I have the following homework problem:

Let $(X_n)_{n \geq 0}$ be a Markov chain on the state space $\lbrace0,1,...\rbrace$. Writing $p_i := p_{i,i+1}$ and $q_i := p_{i,i-1}$, the transition probabilities are $$p_0 = 1, \qquad \mathrm{and}\quad p_i + q_i =1, \quad \frac{q_i}{p_i} = \left(\frac{i}{i+1}\right)^2 \mathrm{for} \; i \geq 1$$

I am asked to show that almost surely we have $X_n \rightarrow \infty$ as $n \rightarrow \infty$.

[Incidentally, I'd like to check my definition of almost sure convergence in this case: I'd say that $X_n \rightarrow \infty$ almost surely just when for every $K\geq 0$ there is $N=N_K$ such that $\mathbb{P}(X_n \geq K \;| \;n \geq N) = 1.] $

It is easy to see that $p_i > 1/2$ for all $i$. The result is then I think intuitively clear by comparison to the asymmetric random walk on the same state space with $p_i = p > 1/2$ for all $i$; the limit in that case is a consequence of the strong law of large numbers.

Now write the hitting probability $h_i^k := \mathbb{P}(X_n = k \textrm{ for some }n \geq 0 \; | \; X_0 = i)$. I believe the result would follow if I could show that

(a) wherever $i \leq k$ we have $h_i^k = 1$, and
(b) for any fixed k, we have $\lim_{i \rightarrow \infty} h_i^k = 0$

Questions: (1) Does the result indeed follow from (a) and (b)?
(2) (b) is clear.

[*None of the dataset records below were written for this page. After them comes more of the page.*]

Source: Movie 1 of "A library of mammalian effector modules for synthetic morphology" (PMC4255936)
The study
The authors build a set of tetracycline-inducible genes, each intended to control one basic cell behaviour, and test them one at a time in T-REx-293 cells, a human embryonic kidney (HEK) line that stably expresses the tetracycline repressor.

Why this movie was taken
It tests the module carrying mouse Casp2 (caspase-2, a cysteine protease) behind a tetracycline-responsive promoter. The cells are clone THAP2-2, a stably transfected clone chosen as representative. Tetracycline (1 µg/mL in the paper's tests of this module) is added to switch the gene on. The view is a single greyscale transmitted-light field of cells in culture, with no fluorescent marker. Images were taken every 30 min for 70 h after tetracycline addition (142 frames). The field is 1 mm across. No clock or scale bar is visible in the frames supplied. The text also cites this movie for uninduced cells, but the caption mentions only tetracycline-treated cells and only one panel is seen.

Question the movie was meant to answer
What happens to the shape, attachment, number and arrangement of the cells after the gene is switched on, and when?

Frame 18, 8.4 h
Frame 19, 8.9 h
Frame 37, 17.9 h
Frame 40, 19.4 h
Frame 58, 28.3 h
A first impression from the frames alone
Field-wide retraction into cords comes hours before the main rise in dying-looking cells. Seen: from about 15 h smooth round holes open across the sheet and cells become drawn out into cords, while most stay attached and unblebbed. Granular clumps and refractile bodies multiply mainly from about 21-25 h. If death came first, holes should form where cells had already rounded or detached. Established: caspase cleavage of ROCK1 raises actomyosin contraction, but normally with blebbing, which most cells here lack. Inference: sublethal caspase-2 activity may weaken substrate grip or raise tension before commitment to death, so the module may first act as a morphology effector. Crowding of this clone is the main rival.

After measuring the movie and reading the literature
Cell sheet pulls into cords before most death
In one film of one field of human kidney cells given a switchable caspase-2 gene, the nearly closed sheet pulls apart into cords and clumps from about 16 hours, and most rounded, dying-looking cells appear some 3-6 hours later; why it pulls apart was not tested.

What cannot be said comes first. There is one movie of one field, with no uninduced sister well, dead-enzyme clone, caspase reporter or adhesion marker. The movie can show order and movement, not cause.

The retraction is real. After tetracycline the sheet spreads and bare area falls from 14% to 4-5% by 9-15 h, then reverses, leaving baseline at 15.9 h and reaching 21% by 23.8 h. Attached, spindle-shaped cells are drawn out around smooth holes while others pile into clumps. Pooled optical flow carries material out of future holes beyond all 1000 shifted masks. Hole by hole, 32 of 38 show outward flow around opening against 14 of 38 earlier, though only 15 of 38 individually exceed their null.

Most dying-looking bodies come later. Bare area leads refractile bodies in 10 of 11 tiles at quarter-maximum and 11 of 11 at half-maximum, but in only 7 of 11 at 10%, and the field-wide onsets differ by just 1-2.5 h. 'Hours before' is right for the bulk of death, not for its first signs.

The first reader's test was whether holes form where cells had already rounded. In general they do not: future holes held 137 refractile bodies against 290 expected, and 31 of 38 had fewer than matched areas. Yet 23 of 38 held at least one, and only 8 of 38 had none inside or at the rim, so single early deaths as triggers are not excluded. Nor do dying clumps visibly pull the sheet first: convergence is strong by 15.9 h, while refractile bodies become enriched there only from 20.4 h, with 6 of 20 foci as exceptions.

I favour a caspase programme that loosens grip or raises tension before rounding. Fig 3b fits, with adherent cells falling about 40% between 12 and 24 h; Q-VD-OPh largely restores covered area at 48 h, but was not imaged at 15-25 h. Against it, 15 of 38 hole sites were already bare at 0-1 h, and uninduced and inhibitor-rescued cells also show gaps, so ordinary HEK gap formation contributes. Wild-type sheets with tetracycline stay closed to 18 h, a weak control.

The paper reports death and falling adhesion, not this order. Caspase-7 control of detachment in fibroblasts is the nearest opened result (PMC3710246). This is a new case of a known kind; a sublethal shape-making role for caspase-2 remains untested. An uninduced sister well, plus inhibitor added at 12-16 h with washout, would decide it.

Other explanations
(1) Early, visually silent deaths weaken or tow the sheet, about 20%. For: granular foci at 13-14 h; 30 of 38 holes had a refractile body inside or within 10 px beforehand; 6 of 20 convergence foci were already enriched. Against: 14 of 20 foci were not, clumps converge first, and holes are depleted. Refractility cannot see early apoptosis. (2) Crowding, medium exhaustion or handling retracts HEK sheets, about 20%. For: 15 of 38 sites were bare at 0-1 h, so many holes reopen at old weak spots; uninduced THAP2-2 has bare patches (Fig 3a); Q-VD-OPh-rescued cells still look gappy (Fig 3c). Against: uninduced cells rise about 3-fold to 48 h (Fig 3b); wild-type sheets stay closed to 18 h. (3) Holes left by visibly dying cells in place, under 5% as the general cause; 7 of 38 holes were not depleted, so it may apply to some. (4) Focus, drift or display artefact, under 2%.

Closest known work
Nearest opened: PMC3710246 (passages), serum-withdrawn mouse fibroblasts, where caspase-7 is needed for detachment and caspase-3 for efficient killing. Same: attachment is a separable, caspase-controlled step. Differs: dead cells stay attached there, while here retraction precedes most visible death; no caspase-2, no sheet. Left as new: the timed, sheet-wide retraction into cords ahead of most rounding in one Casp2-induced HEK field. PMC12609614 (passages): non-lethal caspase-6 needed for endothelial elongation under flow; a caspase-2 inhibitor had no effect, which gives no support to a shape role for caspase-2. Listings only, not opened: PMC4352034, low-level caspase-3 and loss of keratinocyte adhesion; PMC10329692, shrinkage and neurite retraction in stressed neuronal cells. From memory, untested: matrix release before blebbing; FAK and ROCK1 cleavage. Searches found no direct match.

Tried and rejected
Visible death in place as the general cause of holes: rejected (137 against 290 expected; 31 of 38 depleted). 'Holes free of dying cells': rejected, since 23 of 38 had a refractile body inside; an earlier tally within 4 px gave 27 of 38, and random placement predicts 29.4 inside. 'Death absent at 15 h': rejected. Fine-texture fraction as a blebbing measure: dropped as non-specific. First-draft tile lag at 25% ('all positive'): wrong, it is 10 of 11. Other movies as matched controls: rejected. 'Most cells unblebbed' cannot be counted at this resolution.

How might one show (a)?

Answer 1

In the last comment you gave all the necessary ideas for the solution, so let us summarize and formalize them.

Let us denote by $\mathscr X = \{0,1,2,\dots\}$ the state space, the set $A_k = \{0,1,2,\dots,k\}\subset \mathscr X$ and an events $$ \mathrm A_k = \{X_n \in A_k\text{ for infinitely many }n\} $$ and its complement $$ \mathrm B_k = \{\text{there is }N:X_n\in A_k^c \text{ for all }n\geq N\} $$ and note that $\mathrm B_{k+1}\subset \mathrm B_k$.

1. $\mathsf P_i$-a.s. convergence $X_n\to \infty$ means that for any $i\in\mathscr X$ it holds that $\mathsf P_i\{\mathrm B_k\} = 1$ for all $k\geq 0$ or equivalently $$ \mathsf P_i\left\{\bigcap\limits_{k=0}^\infty\mathrm B_k\right\} = \lim\limits_{k\to\infty}\mathsf P_i\{\mathrm B_k\} =1. $$

2. You've already noticed that $\mathscr X$ is a closed communicating transitive class. Thus $$ \mathsf P_i\{X_n = i\text{ for infinitely many }n\} = 0. $$ As a consequence $\mathsf P_i\{\mathrm A_k\} = 0$ since $A_k$ is finite, hence $\mathsf P_i\{\mathrm B_k\} = 1$ and $\lim\limits_{k\to\infty}\mathsf P_i\{\mathrm B_k\} =1$.